» **DATASET CONTENT**:
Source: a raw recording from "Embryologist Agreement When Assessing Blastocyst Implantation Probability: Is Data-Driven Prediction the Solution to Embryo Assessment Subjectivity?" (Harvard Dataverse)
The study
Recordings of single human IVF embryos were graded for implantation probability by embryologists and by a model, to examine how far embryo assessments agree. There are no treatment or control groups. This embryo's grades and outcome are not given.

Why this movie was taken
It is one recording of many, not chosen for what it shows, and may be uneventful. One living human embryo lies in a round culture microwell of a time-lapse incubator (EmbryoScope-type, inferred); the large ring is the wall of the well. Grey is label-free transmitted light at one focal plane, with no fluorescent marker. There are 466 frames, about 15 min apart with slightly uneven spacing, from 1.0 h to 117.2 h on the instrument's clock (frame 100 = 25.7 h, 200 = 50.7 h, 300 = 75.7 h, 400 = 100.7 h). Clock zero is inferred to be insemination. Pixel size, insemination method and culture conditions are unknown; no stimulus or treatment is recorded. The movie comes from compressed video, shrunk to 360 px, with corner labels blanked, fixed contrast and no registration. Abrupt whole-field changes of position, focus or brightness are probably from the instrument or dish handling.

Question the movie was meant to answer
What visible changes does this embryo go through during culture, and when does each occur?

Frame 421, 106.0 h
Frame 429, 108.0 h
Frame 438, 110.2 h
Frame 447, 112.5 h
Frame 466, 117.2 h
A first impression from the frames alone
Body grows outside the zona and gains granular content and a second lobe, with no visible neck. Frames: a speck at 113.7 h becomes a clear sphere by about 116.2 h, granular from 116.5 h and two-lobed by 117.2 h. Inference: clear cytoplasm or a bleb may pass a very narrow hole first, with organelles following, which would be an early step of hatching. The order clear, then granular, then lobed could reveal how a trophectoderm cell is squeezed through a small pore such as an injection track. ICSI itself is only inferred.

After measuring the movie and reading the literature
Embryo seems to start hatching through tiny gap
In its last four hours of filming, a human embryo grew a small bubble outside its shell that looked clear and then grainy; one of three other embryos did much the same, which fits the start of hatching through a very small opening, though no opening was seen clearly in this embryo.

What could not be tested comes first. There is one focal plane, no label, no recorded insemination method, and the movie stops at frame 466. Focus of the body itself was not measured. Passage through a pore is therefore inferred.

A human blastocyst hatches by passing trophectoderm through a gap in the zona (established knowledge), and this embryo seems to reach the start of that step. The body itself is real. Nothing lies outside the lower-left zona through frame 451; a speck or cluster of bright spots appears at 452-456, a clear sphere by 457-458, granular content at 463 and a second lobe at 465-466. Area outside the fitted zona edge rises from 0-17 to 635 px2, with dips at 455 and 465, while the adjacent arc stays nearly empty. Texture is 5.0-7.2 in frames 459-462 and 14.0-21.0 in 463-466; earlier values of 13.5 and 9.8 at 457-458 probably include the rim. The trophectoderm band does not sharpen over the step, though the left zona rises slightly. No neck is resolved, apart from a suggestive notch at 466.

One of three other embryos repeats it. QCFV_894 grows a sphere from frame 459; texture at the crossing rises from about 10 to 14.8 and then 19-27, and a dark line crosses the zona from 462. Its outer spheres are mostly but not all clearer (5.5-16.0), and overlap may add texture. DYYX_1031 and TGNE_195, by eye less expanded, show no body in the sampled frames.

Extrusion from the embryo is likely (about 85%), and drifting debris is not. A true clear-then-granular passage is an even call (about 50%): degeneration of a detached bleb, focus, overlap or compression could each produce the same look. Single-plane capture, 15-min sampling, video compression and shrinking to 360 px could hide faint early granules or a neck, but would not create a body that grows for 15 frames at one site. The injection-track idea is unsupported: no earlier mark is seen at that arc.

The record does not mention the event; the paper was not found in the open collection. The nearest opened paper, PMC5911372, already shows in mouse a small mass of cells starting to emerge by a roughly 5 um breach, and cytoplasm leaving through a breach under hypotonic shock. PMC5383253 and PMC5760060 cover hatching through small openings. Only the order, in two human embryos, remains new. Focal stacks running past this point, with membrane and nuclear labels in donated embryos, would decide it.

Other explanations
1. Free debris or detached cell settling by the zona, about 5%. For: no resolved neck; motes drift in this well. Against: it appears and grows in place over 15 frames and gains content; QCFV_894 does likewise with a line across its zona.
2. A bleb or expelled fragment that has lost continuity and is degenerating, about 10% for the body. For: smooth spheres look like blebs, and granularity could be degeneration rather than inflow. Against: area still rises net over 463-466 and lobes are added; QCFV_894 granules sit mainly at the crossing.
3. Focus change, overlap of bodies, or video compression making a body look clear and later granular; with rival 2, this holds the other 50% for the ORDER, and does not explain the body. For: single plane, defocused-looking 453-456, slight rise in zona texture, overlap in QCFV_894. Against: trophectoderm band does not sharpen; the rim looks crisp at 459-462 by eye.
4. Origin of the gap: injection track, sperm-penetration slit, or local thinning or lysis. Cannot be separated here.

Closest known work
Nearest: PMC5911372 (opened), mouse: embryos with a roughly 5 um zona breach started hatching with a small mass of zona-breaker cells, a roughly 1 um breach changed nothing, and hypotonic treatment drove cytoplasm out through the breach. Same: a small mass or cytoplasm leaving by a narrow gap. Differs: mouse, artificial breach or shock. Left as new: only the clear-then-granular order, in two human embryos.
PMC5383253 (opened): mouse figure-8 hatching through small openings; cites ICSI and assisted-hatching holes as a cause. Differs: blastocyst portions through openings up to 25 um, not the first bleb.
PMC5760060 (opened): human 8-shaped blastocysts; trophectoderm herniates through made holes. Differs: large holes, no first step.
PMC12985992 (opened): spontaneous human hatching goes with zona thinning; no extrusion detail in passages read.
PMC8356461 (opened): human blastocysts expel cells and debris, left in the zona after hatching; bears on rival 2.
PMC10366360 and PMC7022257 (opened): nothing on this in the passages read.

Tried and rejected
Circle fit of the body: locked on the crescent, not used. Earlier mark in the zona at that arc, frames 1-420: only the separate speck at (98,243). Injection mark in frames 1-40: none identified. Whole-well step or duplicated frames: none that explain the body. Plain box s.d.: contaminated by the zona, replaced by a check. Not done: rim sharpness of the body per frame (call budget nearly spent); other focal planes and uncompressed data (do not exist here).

» **WHAT YOU ARE ASKED TO DO**:
Output each line of the records above exactly.

» **TASK RESULT**:
Source: a raw recording from "Embryologist Agreement When Assessing Blastocyst Implantation Probability: Is Data-Driven Prediction the Solution to Embryo Assessment Subjectivity?" (Harvard Dataverse)
The study
Recordings of single human IVF embryos were graded for implantation probability by embryologists and by a model, to examine how far embryo assessments agree. There are no treatment or control groups. This embryo's grades and outcome are not given.

Why this movie was taken
It is one recording of many, not chosen for what it shows, and may be uneventful. One living human embryo lies in a round culture microwell of a time-lapse incubator (EmbryoScope-type, inferred); the large ring is the wall of the well. Grey is label-free transmitted light at one focal plane, with no fluorescent marker. There are 466 frames, about 15 min apart with slightly uneven spacing, from 1.0 h to 117.2 h on the instrument's clock (frame 100 = 25.7 h, 200 = 50.7 h, 300 = 75.7 h, 400 = 100.7 h). Clock zero is inferred to be insemination. Pixel size, insemination method and culture conditions are unknown; no stimulus or treatment is recorded. The movie comes from compressed video, shrunk to 360 px, with corner labels blanked, fixed contrast and no registration. Abrupt whole-field changes of position, focus or brightness are probably from the instrument or dish handling.

Question the movie was meant to answer
What visible changes does this embryo go through during culture, and when does each occur?

Frame 421, 106.0 h
Frame 429, 108.0 h
Frame 438, 110.2 h
Frame 447, 112.5 h
Frame 466, 117.2 h
A first impression from the frames alone
Body grows outside the zona and gains granular content and a second lobe, with no visible neck. Frames: a speck at 113.7 h becomes a clear sphere by about 116.2 h, granular from 116.5 h and two-lobed by 117.2 h. Inference: clear cytoplasm or a bleb may pass a very narrow hole first, with organelles following, which would be an early step of hatching. The order clear, then granular, then lobed could reveal how a trophectoderm cell is squeezed through a small pore such as an injection track. ICSI itself is only inferred.

After measuring the movie and reading the literature
Embryo seems to start hatching through tiny gap
In its last four hours of filming, a human embryo grew a small bubble outside its shell that looked clear and then grainy; one of three other embryos did much the same, which fits the start of hatching through a very small opening, though no opening was seen clearly in this embryo.

What could not be tested comes first. There is one focal plane, no label, no recorded insemination method, and the movie stops at frame 466. Focus of the body itself was not measured. Passage through a pore is therefore inferred.

A human blastocyst hatches by passing trophectoderm through a gap in the zona (established knowledge), and this embryo seems to reach the start of that step. The body itself is real. Nothing lies outside the lower-left zona through frame 451; a speck or cluster of bright spots appears at 452-456, a clear sphere by 457-458, granular content at 463 and a second lobe at 465-466. Area outside the fitted zona edge rises from 0-17 to 635 px2, with dips at 455 and 465, while the adjacent arc stays nearly empty. Texture is 5.0-7.2 in frames 459-462 and 14.0-21.0 in 463-466; earlier values of 13.5 and 9.8 at 457-458 probably include the rim. The trophectoderm band does not sharpen over the step, though the left zona rises slightly. No neck is resolved, apart from a suggestive notch at 466.

One of three other embryos repeats it. QCFV_894 grows a sphere from frame 459; texture at the crossing rises from about 10 to 14.8 and then 19-27, and a dark line crosses the zona from 462. Its outer spheres are mostly but not all clearer (5.5-16.0), and overlap may add texture. DYYX_1031 and TGNE_195, by eye less expanded, show no body in the sampled frames.

Extrusion from the embryo is likely (about 85%), and drifting debris is not. A true clear-then-granular passage is an even call (about 50%): degeneration of a detached bleb, focus, overlap or compression could each produce the same look. Single-plane capture, 15-min sampling, video compression and shrinking to 360 px could hide faint early granules or a neck, but would not create a body that grows for 15 frames at one site. The injection-track idea is unsupported: no earlier mark is seen at that arc.

The record does not mention the event; the paper was not found in the open collection. The nearest opened paper, PMC5911372, already shows in mouse a small mass of cells starting to emerge by a roughly 5 um breach, and cytoplasm leaving through a breach under hypotonic shock. PMC5383253 and PMC5760060 cover hatching through small openings. Only the order, in two human embryos, remains new. Focal stacks running past this point, with membrane and nuclear labels in donated embryos, would decide it.

Other explanations
1. Free debris or detached cell settling by the zona, about 5%. For: no resolved neck; motes drift in this well. Against: it appears and grows in place over 15 frames and gains content; QCFV_894 does likewise with a line across its zona.
2. A bleb or expelled fragment that has lost continuity and is degenerating, about 10% for the body. For: smooth spheres look like blebs, and granularity could be degeneration rather than inflow. Against: area still rises net over 463-466 and lobes are added; QCFV_894 granules sit mainly at the crossing.
3. Focus change, overlap of bodies, or video compression making a body look clear and later granular; with rival 2, this holds the other 50% for the ORDER, and does not explain the body. For: single plane, defocused-looking 453-456, slight rise in zona texture, overlap in QCFV_894. Against: trophectoderm band does not sharpen; the rim looks crisp at 459-462 by eye.
4. Origin of the gap: injection track, sperm-penetration slit, or local thinning or lysis. Cannot be separated here.

Closest known work
Nearest: PMC5911372 (opened), mouse: embryos with a roughly 5 um zona breach started hatching with a small mass of zona-breaker cells, a roughly 1 um breach changed nothing, and hypotonic treatment drove cytoplasm out through the breach. Same: a small mass or cytoplasm leaving by a narrow gap. Differs: mouse, artificial breach or shock. Left as new: only the clear-then-granular order, in two human embryos.
PMC5383253 (opened): mouse figure-8 hatching through small openings; cites ICSI and assisted-hatching holes as a cause. Differs: blastocyst portions through openings up to 25 um, not the first bleb.
PMC5760060 (opened): human 8-shaped blastocysts; trophectoderm herniates through made holes. Differs: large holes, no first step.
PMC12985992 (opened): spontaneous human hatching goes with zona thinning; no extrusion detail in passages read.
PMC8356461 (opened): human blastocysts expel cells and debris, left in the zona after hatching; bears on rival 2.
PMC10366360 and PMC7022257 (opened): nothing on this in the passages read.

Tried and rejected
Circle fit of the body: locked on the crescent, not used. Earlier mark in the zona at that arc, frames 1-420: only the separate speck at (98,243). Injection mark in frames 1-40: none identified. Whole-well step or duplicated frames: none that explain the body. Plain box s.d.: contaminated by the zona, replaced by a check. Not done: rim sharpness of the body per frame (call budget nearly spent); other focal planes and uncompressed data (do not exist here).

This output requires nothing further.